- What you will do -
Your task is to copy the records that follow exactly, minus any images.

------ Input data ------

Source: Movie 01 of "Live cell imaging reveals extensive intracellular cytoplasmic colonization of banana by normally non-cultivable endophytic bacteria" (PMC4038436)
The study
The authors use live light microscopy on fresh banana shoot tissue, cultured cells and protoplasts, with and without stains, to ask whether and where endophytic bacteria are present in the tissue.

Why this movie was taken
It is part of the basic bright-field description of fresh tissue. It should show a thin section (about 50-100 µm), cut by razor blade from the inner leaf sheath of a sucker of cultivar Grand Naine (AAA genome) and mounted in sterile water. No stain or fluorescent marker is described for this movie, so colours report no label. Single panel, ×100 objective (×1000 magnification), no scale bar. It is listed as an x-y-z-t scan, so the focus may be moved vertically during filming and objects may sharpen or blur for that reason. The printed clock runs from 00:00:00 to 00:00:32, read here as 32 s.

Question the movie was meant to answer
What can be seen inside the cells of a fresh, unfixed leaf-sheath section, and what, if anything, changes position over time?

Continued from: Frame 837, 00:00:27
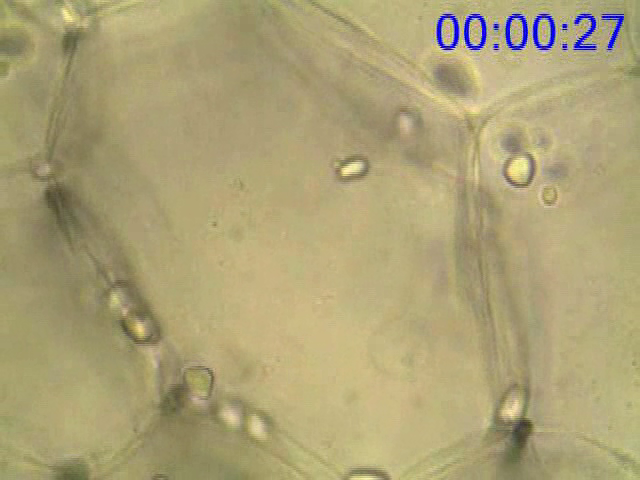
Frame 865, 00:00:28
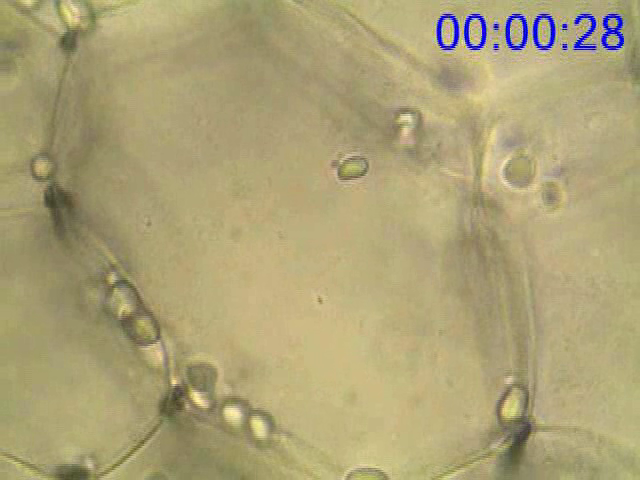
The cells hold their large organelles in place for another second as the focus moves steadily, with no new jump. The right-hand neighbour's compact body fades to an evenly toned disc, while the row beside the lower-left junction and the oval at the lower-right junction gain rims. A body under the upper-right boundary brightens into two parts, probably touching starch-bearing plastids at different depths. The tiny granule still sits against the isolated oval, further supporting a lasting association.

One fine interior speck can be followed through most of the interval: it turns from bright to dark as it comes into focus and wavers about the same place. It is therefore a refractile particle that does not swim or stream; it may be loosely held over the cell's face or jittering in fluid. It could be a small organelle, debris or a non-motile bacterium; its shape cannot decide. The faint wide ring disappears quickly with refocusing, which weakens the nucleus reading.

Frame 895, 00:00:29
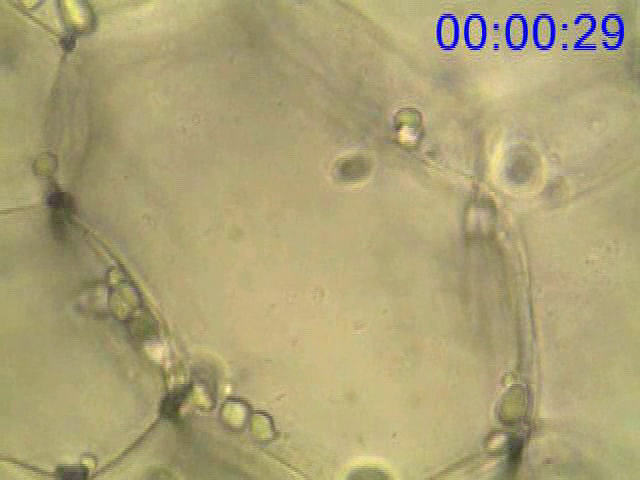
The cells keep their large organelles in place with no new jump, as the focus leaves one layer of peripheral cytoplasm and returns to one seen earlier. Below the right-hand junction, the oval re-forms steadily from a streaked patch at its earlier site, as it did near 13 s, while the isolated oval and the right-hand neighbour's compact body darken into haloed discs. That repeatability suits dense, probably starch-filled plastids held at fixed depths. The compact body's dark spot returns briefly as it defocuses, again favouring refraction over a hilum.

Under the upper-right boundary, one of the two touching bodies gains a rim while its partner brightens, so they are separate bodies at different depths. The boundary itself sharpens from them to the junction, suggesting that they lie close against it.

The interior speck I followed keeps near its spot and slowly changes tilt. A short rod nearby swings from nearly upright to nearly level within a second, while its centre hardly shifts. It can therefore rotate freely and is not stuck flat; Brownian tumbling fits this best, with no streaming or directed swimming.

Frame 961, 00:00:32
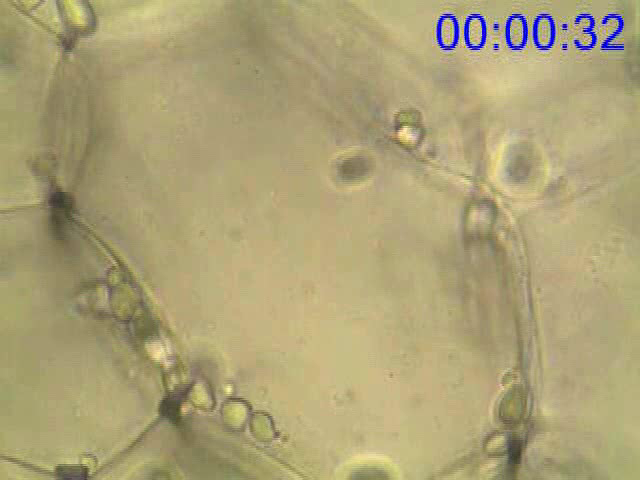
The cells end the movie with nearly all their large organelles anchored, and the focus is now almost still, so this is one of the best tests of motion. In the row beside the lower-left junction, the two outer bodies keep their contact while their rims thin, and the bright granule against the row stays put. The round body above the upper-left junction fades in place, showing that some refocusing continues.

Against this steady background the fine specks in the central cell's interior divide into two kinds. Some dots hardly move. Short rods turn: one can be followed for more than a second as it swings through some 60 degrees and partly back while shifting less than its own length. Focus change does not explain that, so such particles jitter by Brownian motion in the vacuole or mounting water, or twist on a loose attachment.

Granules in the right-hand neighbour and dark ones at the row's outer end emerge and then largely stay put. They could be small organelles or bacteria. Earlier displacements of a few large organelles remain of uncertain cause, and the movie shows no sustained streaming or directed swimming.

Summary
The banana leaf-sheath cells are thin-walled parenchyma with wide, clear interiors, probably large vacuoles that confine cytoplasm to the cell margins. Refractile bodies, probably starch-filled plastids, sit along walls and crowd near cell junctions, while a few lie over cell faces or in strands. Most apparent changes came from focusing through this fixed arrangement: the upper-right neighbour's cluster appeared at 8–10 s and regained bright centres by 13 s, and the isolated oval sharpened at 21–23 s and again by 27 s. Walls and junctions shifted with depth, as the slanting faces of polyhedral cells would. A few organelles truly moved. In the upper-right neighbour one oval glided a third of its length at 11.3–12.3 s, the isolated body and the pair shifted at about 13 s, the pair slid toward the junction at about 14.5 s, and bodies across that cell jumped together at about 14.9 s. A body beside the lower-right junction also slid up to half its width between about 6 and 17 s. At 32 s the row beside the lower-left junction retains its order and spacing. Throughout, fine interior rods turned and jittered near their places.

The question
The movie answers much of it. It shows walls, cell junctions, many starch-like bodies (9, 17 and 23 s), and far smaller granules and rods against them or apparently free. Most large bodies lie in the same places whenever the focus returns to a depth; those named above do not, so they moved. Many fine specks can be followed for a second or more. Their wandering grows roughly in step with time and stays within about a rod's length, as Brownian jitter does, while others return to one place after four seconds and are held. The same group later reported jittering particles, including fine rods and some in vacuoles, in unstained grape cells, and read them as bacteria after staining [PMC7912260]. Without stain, no granule here can be identified as bacterium or organelle, some may lie in the mounting water, and no directed swimming is shown. The organelle shifts have no established cause.

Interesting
1. Organelles in the upper-right neighbour moved from 11 to 15 s without sustained streaming. The slow glide came while focus was almost still and could be actin-myosin pulling. The jump at 14.9 s moved distant bodies at once, more like a fluid or pressure pulse; cutting may also have stressed the cells. Confidence is high that they moved, low on cause. Test: film at fixed focus with and without latrunculin, adding a viability stain such as fluorescein diacetate.

2. Several junctions stay very dark (0, 17 and 32 s), while the corner where three cells meet at 23 s is bright. Some intercellular spaces may hold gas while others are closed or flooded, affecting aeration and where endophytes could live. Confidence is low, because edge refraction also darkens corners and earlier bright-field sections of banana shoot tip showed no obvious intercellular spaces, although electron microscopy did [PMC4455319]. Test: vacuum-infiltrate water and look again.

3. The starch-like bodies vary from tiny and round to large and angular, even among neighbours. Banana fruit starch is similarly varied [PMC9370678]. Plastids may fill or break down starch unevenly, although viewing angle contributes. Confidence in starch is moderate, in uneven turnover low. Test: iodine staining, polarised light and a plastid marker, then sheaths of different ages.

------

- Task answer -
Source: Movie 01 of "Live cell imaging reveals extensive intracellular cytoplasmic colonization of banana by normally non-cultivable endophytic bacteria" (PMC4038436)
The study
The authors use live light microscopy on fresh banana shoot tissue, cultured cells and protoplasts, with and without stains, to ask whether and where endophytic bacteria are present in the tissue.

Why this movie was taken
It is part of the basic bright-field description of fresh tissue. It should show a thin section (about 50-100 µm), cut by razor blade from the inner leaf sheath of a sucker of cultivar Grand Naine (AAA genome) and mounted in sterile water. No stain or fluorescent marker is described for this movie, so colours report no label. Single panel, ×100 objective (×1000 magnification), no scale bar. It is listed as an x-y-z-t scan, so the focus may be moved vertically during filming and objects may sharpen or blur for that reason. The printed clock runs from 00:00:00 to 00:00:32, read here as 32 s.

Question the movie was meant to answer
What can be seen inside the cells of a fresh, unfixed leaf-sheath section, and what, if anything, changes position over time?

Continued from: Frame 837, 00:00:27
Frame 865, 00:00:28
The cells hold their large organelles in place for another second as the focus moves steadily, with no new jump. The right-hand neighbour's compact body fades to an evenly toned disc, while the row beside the lower-left junction and the oval at the lower-right junction gain rims. A body under the upper-right boundary brightens into two parts, probably touching starch-bearing plastids at different depths. The tiny granule still sits against the isolated oval, further supporting a lasting association.

One fine interior speck can be followed through most of the interval: it turns from bright to dark as it comes into focus and wavers about the same place. It is therefore a refractile particle that does not swim or stream; it may be loosely held over the cell's face or jittering in fluid. It could be a small organelle, debris or a non-motile bacterium; its shape cannot decide. The faint wide ring disappears quickly with refocusing, which weakens the nucleus reading.

Frame 895, 00:00:29
The cells keep their large organelles in place with no new jump, as the focus leaves one layer of peripheral cytoplasm and returns to one seen earlier. Below the right-hand junction, the oval re-forms steadily from a streaked patch at its earlier site, as it did near 13 s, while the isolated oval and the right-hand neighbour's compact body darken into haloed discs. That repeatability suits dense, probably starch-filled plastids held at fixed depths. The compact body's dark spot returns briefly as it defocuses, again favouring refraction over a hilum.

Under the upper-right boundary, one of the two touching bodies gains a rim while its partner brightens, so they are separate bodies at different depths. The boundary itself sharpens from them to the junction, suggesting that they lie close against it.

The interior speck I followed keeps near its spot and slowly changes tilt. A short rod nearby swings from nearly upright to nearly level within a second, while its centre hardly shifts. It can therefore rotate freely and is not stuck flat; Brownian tumbling fits this best, with no streaming or directed swimming.

Frame 961, 00:00:32
The cells end the movie with nearly all their large organelles anchored, and the focus is now almost still, so this is one of the best tests of motion. In the row beside the lower-left junction, the two outer bodies keep their contact while their rims thin, and the bright granule against the row stays put. The round body above the upper-left junction fades in place, showing that some refocusing continues.

Against this steady background the fine specks in the central cell's interior divide into two kinds. Some dots hardly move. Short rods turn: one can be followed for more than a second as it swings through some 60 degrees and partly back while shifting less than its own length. Focus change does not explain that, so such particles jitter by Brownian motion in the vacuole or mounting water, or twist on a loose attachment.

Granules in the right-hand neighbour and dark ones at the row's outer end emerge and then largely stay put. They could be small organelles or bacteria. Earlier displacements of a few large organelles remain of uncertain cause, and the movie shows no sustained streaming or directed swimming.

Summary
The banana leaf-sheath cells are thin-walled parenchyma with wide, clear interiors, probably large vacuoles that confine cytoplasm to the cell margins. Refractile bodies, probably starch-filled plastids, sit along walls and crowd near cell junctions, while a few lie over cell faces or in strands. Most apparent changes came from focusing through this fixed arrangement: the upper-right neighbour's cluster appeared at 8–10 s and regained bright centres by 13 s, and the isolated oval sharpened at 21–23 s and again by 27 s. Walls and junctions shifted with depth, as the slanting faces of polyhedral cells would. A few organelles truly moved. In the upper-right neighbour one oval glided a third of its length at 11.3–12.3 s, the isolated body and the pair shifted at about 13 s, the pair slid toward the junction at about 14.5 s, and bodies across that cell jumped together at about 14.9 s. A body beside the lower-right junction also slid up to half its width between about 6 and 17 s. At 32 s the row beside the lower-left junction retains its order and spacing. Throughout, fine interior rods turned and jittered near their places.

The question
The movie answers much of it. It shows walls, cell junctions, many starch-like bodies (9, 17 and 23 s), and far smaller granules and rods against them or apparently free. Most large bodies lie in the same places whenever the focus returns to a depth; those named above do not, so they moved. Many fine specks can be followed for a second or more. Their wandering grows roughly in step with time and stays within about a rod's length, as Brownian jitter does, while others return to one place after four seconds and are held. The same group later reported jittering particles, including fine rods and some in vacuoles, in unstained grape cells, and read them as bacteria after staining [PMC7912260]. Without stain, no granule here can be identified as bacterium or organelle, some may lie in the mounting water, and no directed swimming is shown. The organelle shifts have no established cause.

Interesting
1. Organelles in the upper-right neighbour moved from 11 to 15 s without sustained streaming. The slow glide came while focus was almost still and could be actin-myosin pulling. The jump at 14.9 s moved distant bodies at once, more like a fluid or pressure pulse; cutting may also have stressed the cells. Confidence is high that they moved, low on cause. Test: film at fixed focus with and without latrunculin, adding a viability stain such as fluorescein diacetate.

2. Several junctions stay very dark (0, 17 and 32 s), while the corner where three cells meet at 23 s is bright. Some intercellular spaces may hold gas while others are closed or flooded, affecting aeration and where endophytes could live. Confidence is low, because edge refraction also darkens corners and earlier bright-field sections of banana shoot tip showed no obvious intercellular spaces, although electron microscopy did [PMC4455319]. Test: vacuum-infiltrate water and look again.

3. The starch-like bodies vary from tiny and round to large and angular, even among neighbours. Banana fruit starch is similarly varied [PMC9370678]. Plastids may fill or break down starch unevenly, although viewing angle contributes. Confidence in starch is moderate, in uneven turnover low. Test: iodine staining, polarised light and a plastid marker, then sheaths of different ages.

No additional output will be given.